About 28 years ago, I did exactly what you're doing, using shared memory (first using SysV shared memory on a single machine, then using hardware shared memory on a VME backplane with multiple CPU cards, and finally using SCI, a coherent memory bus) in C++. The problem with using shared memory (and environment variable setting is a form of shared memory) is the protocol and notification: How does the receiver know that the sender has deposited a message in the memory buffer? How does the sender know that the receiver is ready to handle a message, or that the receiver has processed the previous message? How do you coordinate where in memory to write new messages? All these things can be solved, but the solutions tend to be hacky, doing it "correctly" is surprisingly difficult, and the hacky solutions tend to work for a little bit and then fail (usually in a nasty fashion, for example livelock, not with easily debuggable symptoms). This is why these days I prefer using explicit network protocol, most easily done as RPC: Sender sends a message to the receiver over a socket-like streaming protocol. The message is encoded or packed using a data description language, to make sure the content is inambiguous and platform independent. The messages are explicit orders, and the replies are explicit acknowledgements. Here are a few of the RPCs and replies that I use in my homebrew system:
Turn pump 2 on. Yes, I have turned pump 2 on, and the previous state of it was off.
Turn pump 2 off. No, I can not turn pump 2 off, because of the following error: serial port hardware flow control is down.
Please record the pressure measurement at water softener is 59 psi at 11:08 Thursday. Yes, I have recorded it, the previous measurement was 61 psi 90 seconds earlier.
Please record the pressure measurement at sater woftener is 59 psi at 11:09 Thursday. No, I have never heard of a sensor with that name.
Alarm at 11:18 on Thursday the water level in the tank is too low, only 8900 gallons. Yes, I have received the alarm from 11:18 and filed it and will take appropriate action.
Please tell me the state of all pumps. Yes, pump 1 is off, was last on at 8:30 on Thursday, and pump 2 is on, has been on since 11:08 Thursday, has a hardware error with serial port hardware flow control.
Please tell me the meaning of life. No I don't know that variable.

I think the advantage of using this "conversational" style of interprocess communication is that it is much easier for the human who reads the code or debugs a problem to reason about what's going on. And obviously the actual implementation (in proto files that get fed into the GRPC mechanism) is considerably more technical than the English sentences I wrote above.
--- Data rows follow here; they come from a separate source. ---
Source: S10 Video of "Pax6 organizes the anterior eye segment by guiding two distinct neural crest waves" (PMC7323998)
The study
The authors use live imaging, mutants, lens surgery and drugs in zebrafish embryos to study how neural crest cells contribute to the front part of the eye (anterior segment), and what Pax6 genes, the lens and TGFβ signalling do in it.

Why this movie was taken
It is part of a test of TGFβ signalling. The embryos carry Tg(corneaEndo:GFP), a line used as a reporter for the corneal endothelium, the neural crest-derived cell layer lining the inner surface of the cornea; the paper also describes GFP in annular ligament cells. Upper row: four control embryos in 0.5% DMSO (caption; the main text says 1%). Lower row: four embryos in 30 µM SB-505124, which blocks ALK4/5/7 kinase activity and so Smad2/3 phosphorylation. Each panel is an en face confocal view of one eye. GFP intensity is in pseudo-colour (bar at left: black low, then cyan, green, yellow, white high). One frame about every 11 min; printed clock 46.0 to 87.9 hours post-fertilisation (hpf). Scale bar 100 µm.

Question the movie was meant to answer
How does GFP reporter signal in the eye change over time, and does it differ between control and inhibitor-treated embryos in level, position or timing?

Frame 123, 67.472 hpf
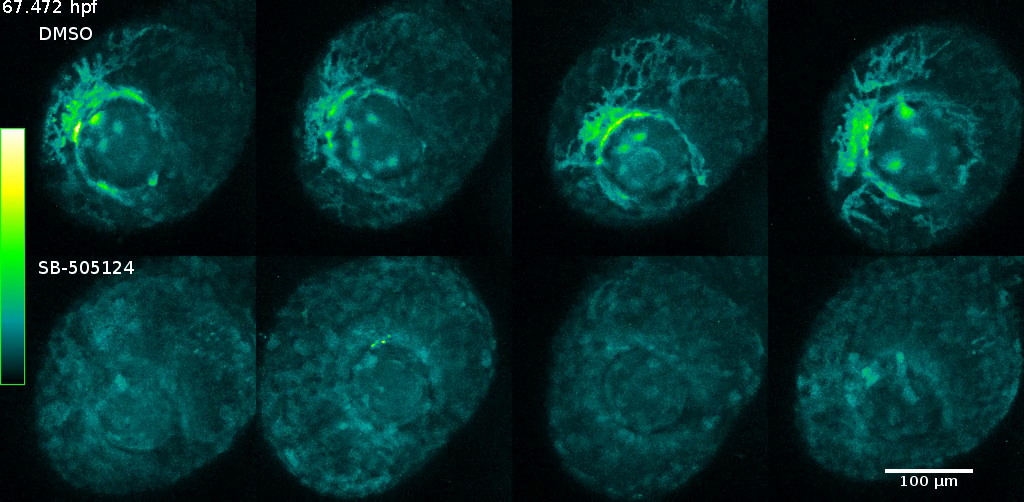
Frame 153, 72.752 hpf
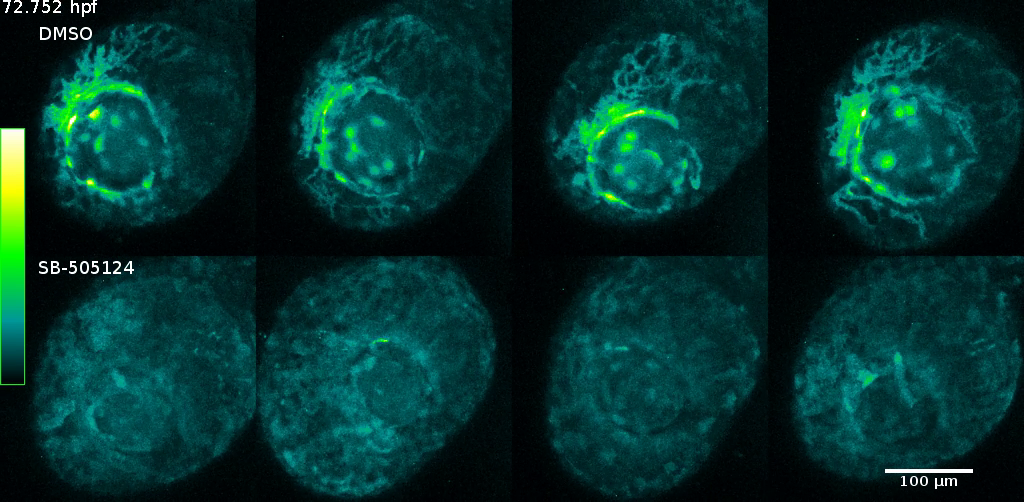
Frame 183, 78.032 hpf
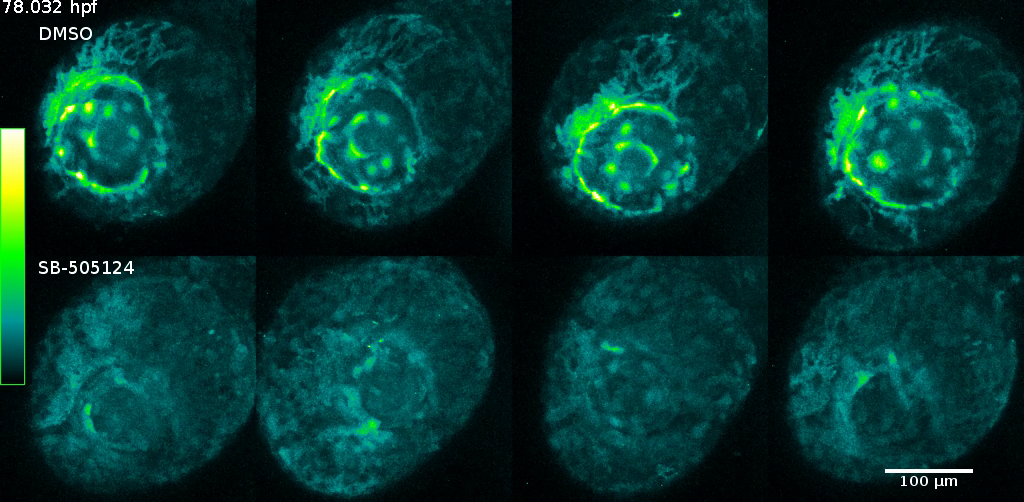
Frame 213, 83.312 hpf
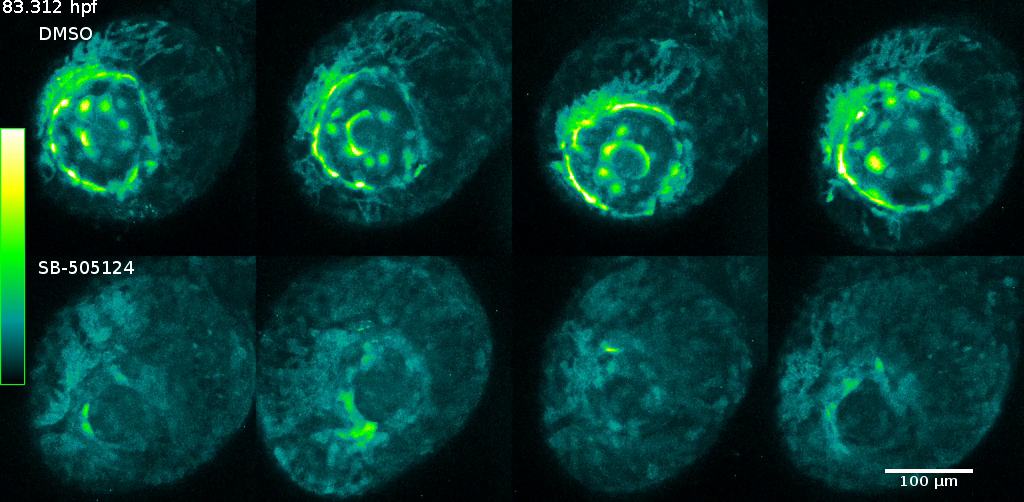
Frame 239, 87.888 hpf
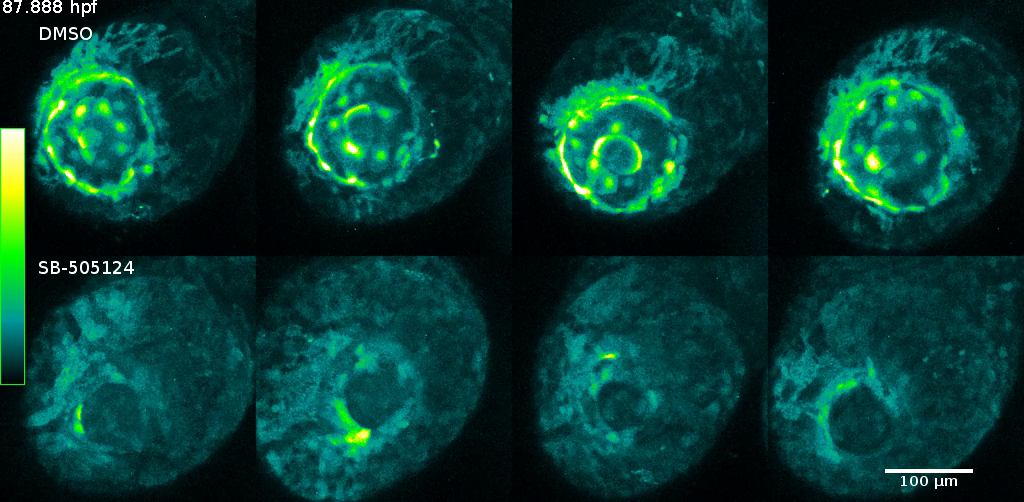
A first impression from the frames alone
Inhibition may limit how many cells switch on more than how bright a switched-on cell can become. In the second treated eye, a patch on the lens margin appears at about 75 hpf and reaches the upper display range by 85-88 hpf, as bright as control rim cells, while most of its rim and all of its lens surface stay near background. The first eye's crescent and the third eye's streak are also confined and sharply brighter than their surroundings. A uniform reduction in expression would predict a dim but complete pattern. Inference: residual signalling may be read near a threshold, or only a few crest cells reached a permissive place. Incomplete drug penetration, or few cells arriving, would give the same picture.

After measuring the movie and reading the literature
Drug-treated eyes light up late and weakly
With TGFβ signalling blocked, a zebrafish corneal reporter still comes on late around the lens margin; one treated eye of four has a patch as bright as controls and three stay at under half that, so the movie cannot say whether the drug limits how many cells light up or how brightly.

In zebrafish the inner cornea is built from neural crest cells. This movie asks whether they turn on a corneal reporter when the TGFβ-family receptors ALK4/5/7 are blocked. The first reader proposed that the drug limits how many cells switch on more than how bright each becomes. The tests that would decide this (single-cell intensities, a crest counter-label, pSmad2/3, doses) cannot be run here. Mechanism is untested.

What is seen: in one treated eye of four, the second, a patch at the nasal-ventral lens margin rises steadily from about 67 to 88 hpf and ends near control rim brightness (198 against 218-219). The other three reach only about 36-49% of control peaks above background. In the second eye the rest of the rim is dim, not off: all 72 sectors exceed temporal retina. The lens surface is at or near background in all four.

I compared each treated eye at its last frame with two nulls of equal total signal: a control uniformly dimmed, and a younger control. The result is split. The fourth eye fits both, and so does the third once a bright streak outside its rim is masked. The second is clearly more focal at every cut; the first is modestly more focal at three of four cuts. If the streak counts, three of four exceed the nulls. Rim maximum-to-mean ratios agree: 5.8 and 4.2 for eyes one and two, 2.7 and 2.6 for three and four, 2.6-3.2 in young controls. So two of four eyes lean towards the first reader's pattern, and two do not.

Confinement to the nasal rim is also how this tissue normally starts. Controls held the treated eyes' final total signal 17-26 h earlier, and patches brighten over hours. My preferred reading, at about even odds, is a late and weakened normal programme under incomplete or waning inhibition. It is not a pure delay: lens openings are small and lens-surface cells missing. Absent crest cells, anatomy, cell pile-up or uneven drug could each explain the second eye. In S8, Pax6-deficient eyes show bright confined rim signal without the inhibitor.

The paper says expression was 'abolished' and Figure 10P shows a dark eye labelled to 72 hpf. The rebuttal's 'strongly' reduced and 'essentially abolished' fit the late movie better. Published work makes a delayed, partial response ordinary: reduced Nodal dose delays fate in zebrafish, and Smad2 targets may be graded or thresholded. What remains is late residual signal in four treated eyes, and one unexplained bright patch in one.

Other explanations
1) Recruitment/threshold limit (first reader): about 20%. For: 2 of 4 rims (T1, T2) are unusually focal, and T2 reaches near-control brightness. Against: 3 of 4 peaks are under half of control; all 72 T2 rim sectors are lit; rises are gradual. Cells are not resolved.
2) Few competent crest cells in place, or altered anatomy/survival: about 20%. For: fitted lens-margin radius 30-38 px against 55-60 px (by eye); lens-surface cells missing. In S8, without inhibitor, Pax6-deficient eyes also show bright confined rim signal (one eye per genotype shown; top-300 208 and 193 against WT 168; lit area 23795 and 11625 against 31944). Against: the rebuttal reports no detected inhibitor effect on migration, no count given.
3) Pile-up of cells at a constricted margin making T2 look bright: about 5%, not testable in a projected 8-bit movie.
4) Uneven drug penetration: about 5%, not testable. SB-505124 worked at 50 µM without perforation in blastulae (PMC1851950), a different stage.
5) Display artefact: unlikely; end backgrounds are 22-28 (treated) and 23-27 (control), and the patch grows continuously.

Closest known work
Nearest opened: PMC7323998 (source) - same movie, reported as abolished/essentially abolished. Left as new: only the residual late signal in 4 of 4 eyes and the one bright T2 patch.
PMC1851950 (passages opened): zebrafish; SB-505124 at 30-50 µM phenocopies Nodal loss; reduced Nodal dose (squint mutants) delays specification. Same 'less signal, later onset'; differs in tissue, stage and ligand.
PMC1414066 (passages opened): mouse crest lacking Tgfbr2 arrives but forms no corneal endothelium. Same requirement; genetic and endpoint.
PMC3121749 (passages opened): in ES cells some Smad2 targets are graded, others thresholded.
PMC7785809 (passages opened): review; no residual reporter in passages read.
PMC2627943: not opened, title and abstract opening only; graded Smad2/3 read-out in ES cells.

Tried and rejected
Discarded: C1 kinetic window (colour bar inside); T4 background strip in a check (scale bar inside; redone). Raw rim maxima in a check are biased by taking a maximum over radius, so same-length background strips were used. My first statement that a dimmed control reproduces T1 was too strong: T1 lies slightly above those nulls at three of four cuts. T3's excess over the nulls vanishes when its off-rim streak is masked; whether that streak is a reporter cell or a fleck is unknown. Per-cell segmentation was not attempted (about 1.1 µm pixels, projection, touching cells). Lens circles were fitted by eye. S8 was used for pattern only, uncalibrated.

Samuel Venable · Oct 29, 2020

Thanks guys for the extensive information. I find this really interesting.

I'm not sure how accurate this is, but according to this stack overflow answer, Windows Sockets are based on code from the original BSD: https://stackoverflow.com/a/28031039

So even Windows, being based on DOS and not a Unix-like has some Unix-like code deep within. Really weird as I didn't think that would even work as far as compatibility between the operating systems is concerned. It's all connected to some small degree, apparently.

I've posted it before, but I'll post it again, here is the library I am talking about in this thread:

time-killer-games/libprocinfo

cross-platform library and c++ api for process-related functionality - time-killer-games/libprocinfo

github.com

It will need serious revisions and have dependency on xlib removed, but I did contact the FreeBSD developer mailing list about the possibility of getting this into a future release of FreeBSD, and I did point out all the flaws that I would need to work out before doing that. They never responded, I guess it got buried under things they prioritized as more important.

One of the things being the use of only double and char * for the exported functions, that is a limitation of the game engine I ported it to but it doesnt have to stay that way.